Copy the listing exactly; drop the pictures.

The input ::
######
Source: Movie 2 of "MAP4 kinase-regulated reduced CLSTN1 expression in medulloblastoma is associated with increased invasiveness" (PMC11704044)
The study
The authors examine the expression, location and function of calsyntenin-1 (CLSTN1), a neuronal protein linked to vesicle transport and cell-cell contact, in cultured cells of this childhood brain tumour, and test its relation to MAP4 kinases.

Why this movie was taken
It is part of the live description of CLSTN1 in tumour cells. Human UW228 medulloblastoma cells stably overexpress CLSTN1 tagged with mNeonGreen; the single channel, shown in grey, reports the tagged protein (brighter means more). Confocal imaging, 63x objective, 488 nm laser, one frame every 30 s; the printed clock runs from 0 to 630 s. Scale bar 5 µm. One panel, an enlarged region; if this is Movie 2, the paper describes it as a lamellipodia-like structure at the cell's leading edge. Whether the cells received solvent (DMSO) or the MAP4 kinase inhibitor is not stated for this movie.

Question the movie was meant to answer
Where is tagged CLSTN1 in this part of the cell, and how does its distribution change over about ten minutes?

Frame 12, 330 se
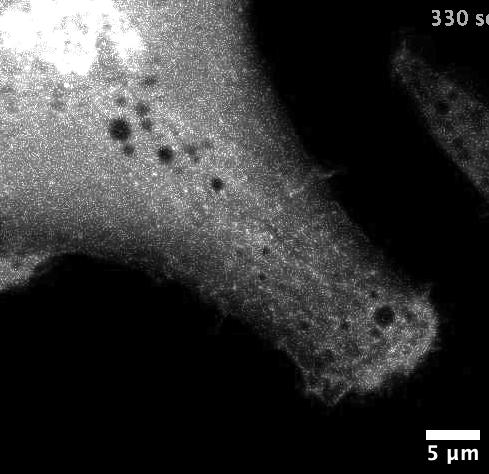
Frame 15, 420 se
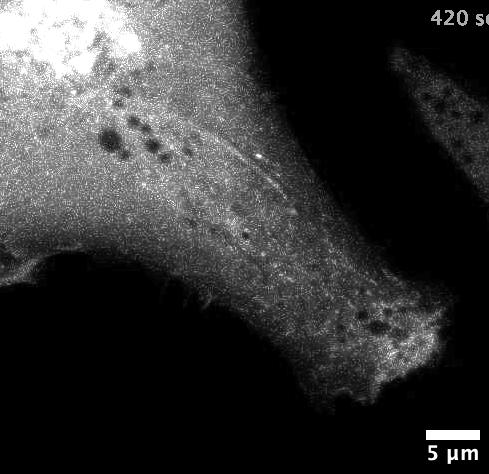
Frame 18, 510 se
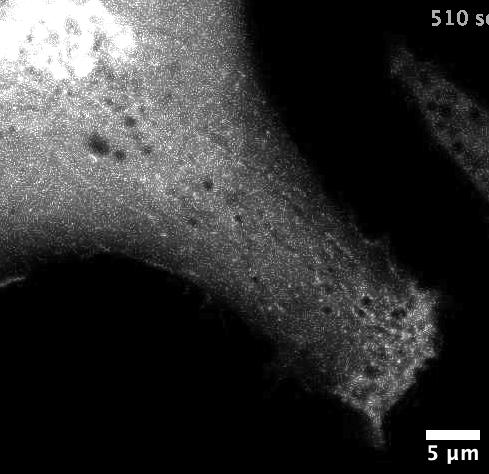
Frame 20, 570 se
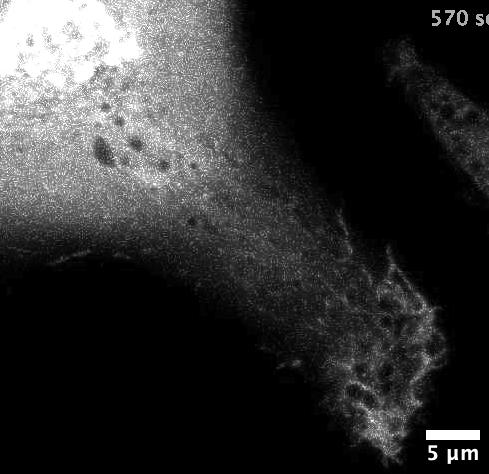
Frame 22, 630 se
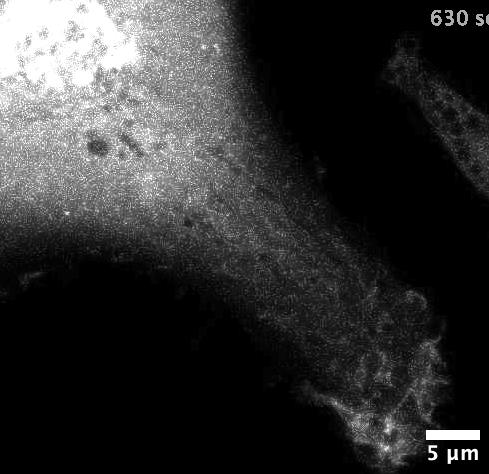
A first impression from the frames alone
A CLSTN1 filament travels tipward as a unit, and a flank fold later lies just beyond where it was heading. Seen: a filament about 10 µm long is absent at 390 s and present at 420 s. At 450 s both ends lie roughly 7-8 µm nearer the tip. At 480 s a shorter, fainter piece lies farther out still, with the rear end advancing more than the front. At 510 s it is nearly gone, and at 540 s a bright fold runs along the same flank, partly overlapping and just tipward of the last filament position. Inference: this is either a membrane tubule pulled out by kinesin (CLSTN1 binds kinesin-1 in neurons) that stalls or is absorbed near the tip, or a ridge of upper membrane sliding forward that becomes the flank ruffle. Displacement of the whole structure, including its rear end, suggests a detached long carrier more than a tubule still anchored at the Golgi. Filament and fold may be unrelated.

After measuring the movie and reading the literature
Tipward-moving CLSTN1 filament, already shown by the authors
In one tumour cell a thin thread of tagged CLSTN1 moves towards the cell tip, as the authors already show, and the bright edge fold seen afterwards is probably a separate structure that appears when the imaging changes.

Three things cannot be tested here. With one frame every 30 s the filament's identity from frame to frame is unproven; without a z-stack its depth is unknown; and without markers neither a microtubule nor a motor is shown. What follows concerns one filament and one fold in one cell.

The thin CLSTN1 line is real. It is absent at 390 s, stands out at 420-480 s and fades by 510 s. Along the flank it occupies 4.7-11.5, 8.1-17.2 and 15.0-20.3 µm in successive frames, then a remnant at 16.8-20.2 µm. Neighbouring vacuoles and cytoplasm shift by at most about 0.4 µm, so drift is not the cause. Its rear leaves the starting place, but the two ends move unequally, it has a side branch, and the texture match between frames is weak. A single carrier and a short train on one track both fit.

The same kind of measurement in another cell, MOESM6, recovers a clear case: 12.5-21.2, 13.4-31.4, 20.6-38.4 and 37.0-51.6 µm from 180 to 270 s. Another filament there keeps its rear almost still from 540 to 630 s, so detachment is not general. MOESM7, a further cell, shows a similar line by eye. That makes 2 of 5 other movies.

The fold does not look like the end of this story. Between 510 and 540 s shaft and tip dim by more than a quarter and the saturated Golgi area grows; a faint piece of line stays inside the fold, and an edge veil is there beforehand. Saturation and texture also step at that time in MOESM1, but not in MOESM5, 6 or 7. Against a simple reading, MOESM1 mean signal does not change, both movies also step at 30-60 s, and I could not prove by template matching that they show one cell. A focal or acquisition change is therefore likely but inferred, and a genuine unrelated ruffle is possible.

The source paper already shows the filament. Fig. 4A box d appears to be frame 15, Fig. 4B follows outward passages including the rear, and the text reports anterograde movement and suggests plus-end transport. Long Rab6 tubules leaving the Golgi are known in infected HeLa cells, and calsyntenin-1 binding to kinesin light chain is known. Only the coincidence with the fold is left as new, from one event and disfavoured. The finding is ordinary.

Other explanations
1) Several successive carriers on one track instead of one unit (variant of the above): about 0.35. For: side branch, changing length, unequal end displacement, weak correlation. Against: nothing on the path before 420 s and an ordered advance. Untestable at 30 s.
2) Upper-membrane ridge sliding forward: about 0.12. For: single plane, close to the flank. Against: filament starts near the Golgi side, lies inside the outline, resembles perinuclear filaments in MOESM6 and MOESM7. Needs z-stack.
3) Static sloping fibre scanned by focal drift: about 0.08. Against: shaft signal 85.9, 86.8, 88.6 at 420-480 s and still vacuoles. 
4) Filament becomes or feeds the fold: about 0.05. For: same flank, timing. Against: faint line remains inside the fold, edge veil precedes it, image step at the same frame. 
5) Fold is a genuine new ruffle unrelated to focus: possible within 'separate'; the image step does not exclude it.

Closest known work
PMC11704044 (source, opened): nearest; shows apparently this filament (Fig. 4A d) and whole filaments moving outwards (Fig. 4B). Left as new: only the temporal coincidence with the fold, which the pixels argue against. PMC4345966 (opened, passages): long GFP-Rab6 tubules from the Golgi towards the periphery and Rab6 at cell tips in HSV1-infected HeLa cells; different marker and infection. PMC3414480 (opened, passages): calsyntenin-1/alcadein-alpha binds kinesin light chain and goes to the periphery; no tubule imaging found. PMC6605799 (opened, passages): post-Golgi carriers use microtubules to reach secretion hotspots. PMC5397401 (opened, only reference list matched). PMC7710357, PMC6896704: search openings only, not opened.

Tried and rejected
Drift: rejected. Noise line: rejected. Rigid translation of one unit: not established. First MOESM6 kymograph failed as a positive control because the path missed the filaments; the corrected path recovered them. Template matching to prove MOESM1 is the same cell: inconclusive (scores 0.29-0.72, scattered offsets). Step at 510-540 s as unique: not so, saturation and texture change more at 30-60 s, and MOESM3 has a small mean decrease at 510-540 s (-1.8, z -2.1). Fig. 4A d to frame 15 is a match by eye.
######
Solved problem ::
Source: Movie 2 of "MAP4 kinase-regulated reduced CLSTN1 expression in medulloblastoma is associated with increased invasiveness" (PMC11704044)
The study
The authors examine the expression, location and function of calsyntenin-1 (CLSTN1), a neuronal protein linked to vesicle transport and cell-cell contact, in cultured cells of this childhood brain tumour, and test its relation to MAP4 kinases.

Why this movie was taken
It is part of the live description of CLSTN1 in tumour cells. Human UW228 medulloblastoma cells stably overexpress CLSTN1 tagged with mNeonGreen; the single channel, shown in grey, reports the tagged protein (brighter means more). Confocal imaging, 63x objective, 488 nm laser, one frame every 30 s; the printed clock runs from 0 to 630 s. Scale bar 5 µm. One panel, an enlarged region; if this is Movie 2, the paper describes it as a lamellipodia-like structure at the cell's leading edge. Whether the cells received solvent (DMSO) or the MAP4 kinase inhibitor is not stated for this movie.

Question the movie was meant to answer
Where is tagged CLSTN1 in this part of the cell, and how does its distribution change over about ten minutes?

Frame 12, 330 se
Frame 15, 420 se
Frame 18, 510 se
Frame 20, 570 se
Frame 22, 630 se
A first impression from the frames alone
A CLSTN1 filament travels tipward as a unit, and a flank fold later lies just beyond where it was heading. Seen: a filament about 10 µm long is absent at 390 s and present at 420 s. At 450 s both ends lie roughly 7-8 µm nearer the tip. At 480 s a shorter, fainter piece lies farther out still, with the rear end advancing more than the front. At 510 s it is nearly gone, and at 540 s a bright fold runs along the same flank, partly overlapping and just tipward of the last filament position. Inference: this is either a membrane tubule pulled out by kinesin (CLSTN1 binds kinesin-1 in neurons) that stalls or is absorbed near the tip, or a ridge of upper membrane sliding forward that becomes the flank ruffle. Displacement of the whole structure, including its rear end, suggests a detached long carrier more than a tubule still anchored at the Golgi. Filament and fold may be unrelated.

After measuring the movie and reading the literature
Tipward-moving CLSTN1 filament, already shown by the authors
In one tumour cell a thin thread of tagged CLSTN1 moves towards the cell tip, as the authors already show, and the bright edge fold seen afterwards is probably a separate structure that appears when the imaging changes.

Three things cannot be tested here. With one frame every 30 s the filament's identity from frame to frame is unproven; without a z-stack its depth is unknown; and without markers neither a microtubule nor a motor is shown. What follows concerns one filament and one fold in one cell.

The thin CLSTN1 line is real. It is absent at 390 s, stands out at 420-480 s and fades by 510 s. Along the flank it occupies 4.7-11.5, 8.1-17.2 and 15.0-20.3 µm in successive frames, then a remnant at 16.8-20.2 µm. Neighbouring vacuoles and cytoplasm shift by at most about 0.4 µm, so drift is not the cause. Its rear leaves the starting place, but the two ends move unequally, it has a side branch, and the texture match between frames is weak. A single carrier and a short train on one track both fit.

The same kind of measurement in another cell, MOESM6, recovers a clear case: 12.5-21.2, 13.4-31.4, 20.6-38.4 and 37.0-51.6 µm from 180 to 270 s. Another filament there keeps its rear almost still from 540 to 630 s, so detachment is not general. MOESM7, a further cell, shows a similar line by eye. That makes 2 of 5 other movies.

The fold does not look like the end of this story. Between 510 and 540 s shaft and tip dim by more than a quarter and the saturated Golgi area grows; a faint piece of line stays inside the fold, and an edge veil is there beforehand. Saturation and texture also step at that time in MOESM1, but not in MOESM5, 6 or 7. Against a simple reading, MOESM1 mean signal does not change, both movies also step at 30-60 s, and I could not prove by template matching that they show one cell. A focal or acquisition change is therefore likely but inferred, and a genuine unrelated ruffle is possible.

The source paper already shows the filament. Fig. 4A box d appears to be frame 15, Fig. 4B follows outward passages including the rear, and the text reports anterograde movement and suggests plus-end transport. Long Rab6 tubules leaving the Golgi are known in infected HeLa cells, and calsyntenin-1 binding to kinesin light chain is known. Only the coincidence with the fold is left as new, from one event and disfavoured. The finding is ordinary.

Other explanations
1) Several successive carriers on one track instead of one unit (variant of the above): about 0.35. For: side branch, changing length, unequal end displacement, weak correlation. Against: nothing on the path before 420 s and an ordered advance. Untestable at 30 s.
2) Upper-membrane ridge sliding forward: about 0.12. For: single plane, close to the flank. Against: filament starts near the Golgi side, lies inside the outline, resembles perinuclear filaments in MOESM6 and MOESM7. Needs z-stack.
3) Static sloping fibre scanned by focal drift: about 0.08. Against: shaft signal 85.9, 86.8, 88.6 at 420-480 s and still vacuoles. 
4) Filament becomes or feeds the fold: about 0.05. For: same flank, timing. Against: faint line remains inside the fold, edge veil precedes it, image step at the same frame. 
5) Fold is a genuine new ruffle unrelated to focus: possible within 'separate'; the image step does not exclude it.

Closest known work
PMC11704044 (source, opened): nearest; shows apparently this filament (Fig. 4A d) and whole filaments moving outwards (Fig. 4B). Left as new: only the temporal coincidence with the fold, which the pixels argue against. PMC4345966 (opened, passages): long GFP-Rab6 tubules from the Golgi towards the periphery and Rab6 at cell tips in HSV1-infected HeLa cells; different marker and infection. PMC3414480 (opened, passages): calsyntenin-1/alcadein-alpha binds kinesin light chain and goes to the periphery; no tubule imaging found. PMC6605799 (opened, passages): post-Golgi carriers use microtubules to reach secretion hotspots. PMC5397401 (opened, only reference list matched). PMC7710357, PMC6896704: search openings only, not opened.

Tried and rejected
Drift: rejected. Noise line: rejected. Rigid translation of one unit: not established. First MOESM6 kymograph failed as a positive control because the path missed the filaments; the corrected path recovered them. Template matching to prove MOESM1 is the same cell: inconclusive (scores 0.29-0.72, scattered offsets). Step at 510-540 s as unique: not so, saturation and texture change more at 30-60 s, and MOESM3 has a small mean decrease at 510-540 s (-1.8, z -2.1). Fig. 4A d to frame 15 is a match by eye.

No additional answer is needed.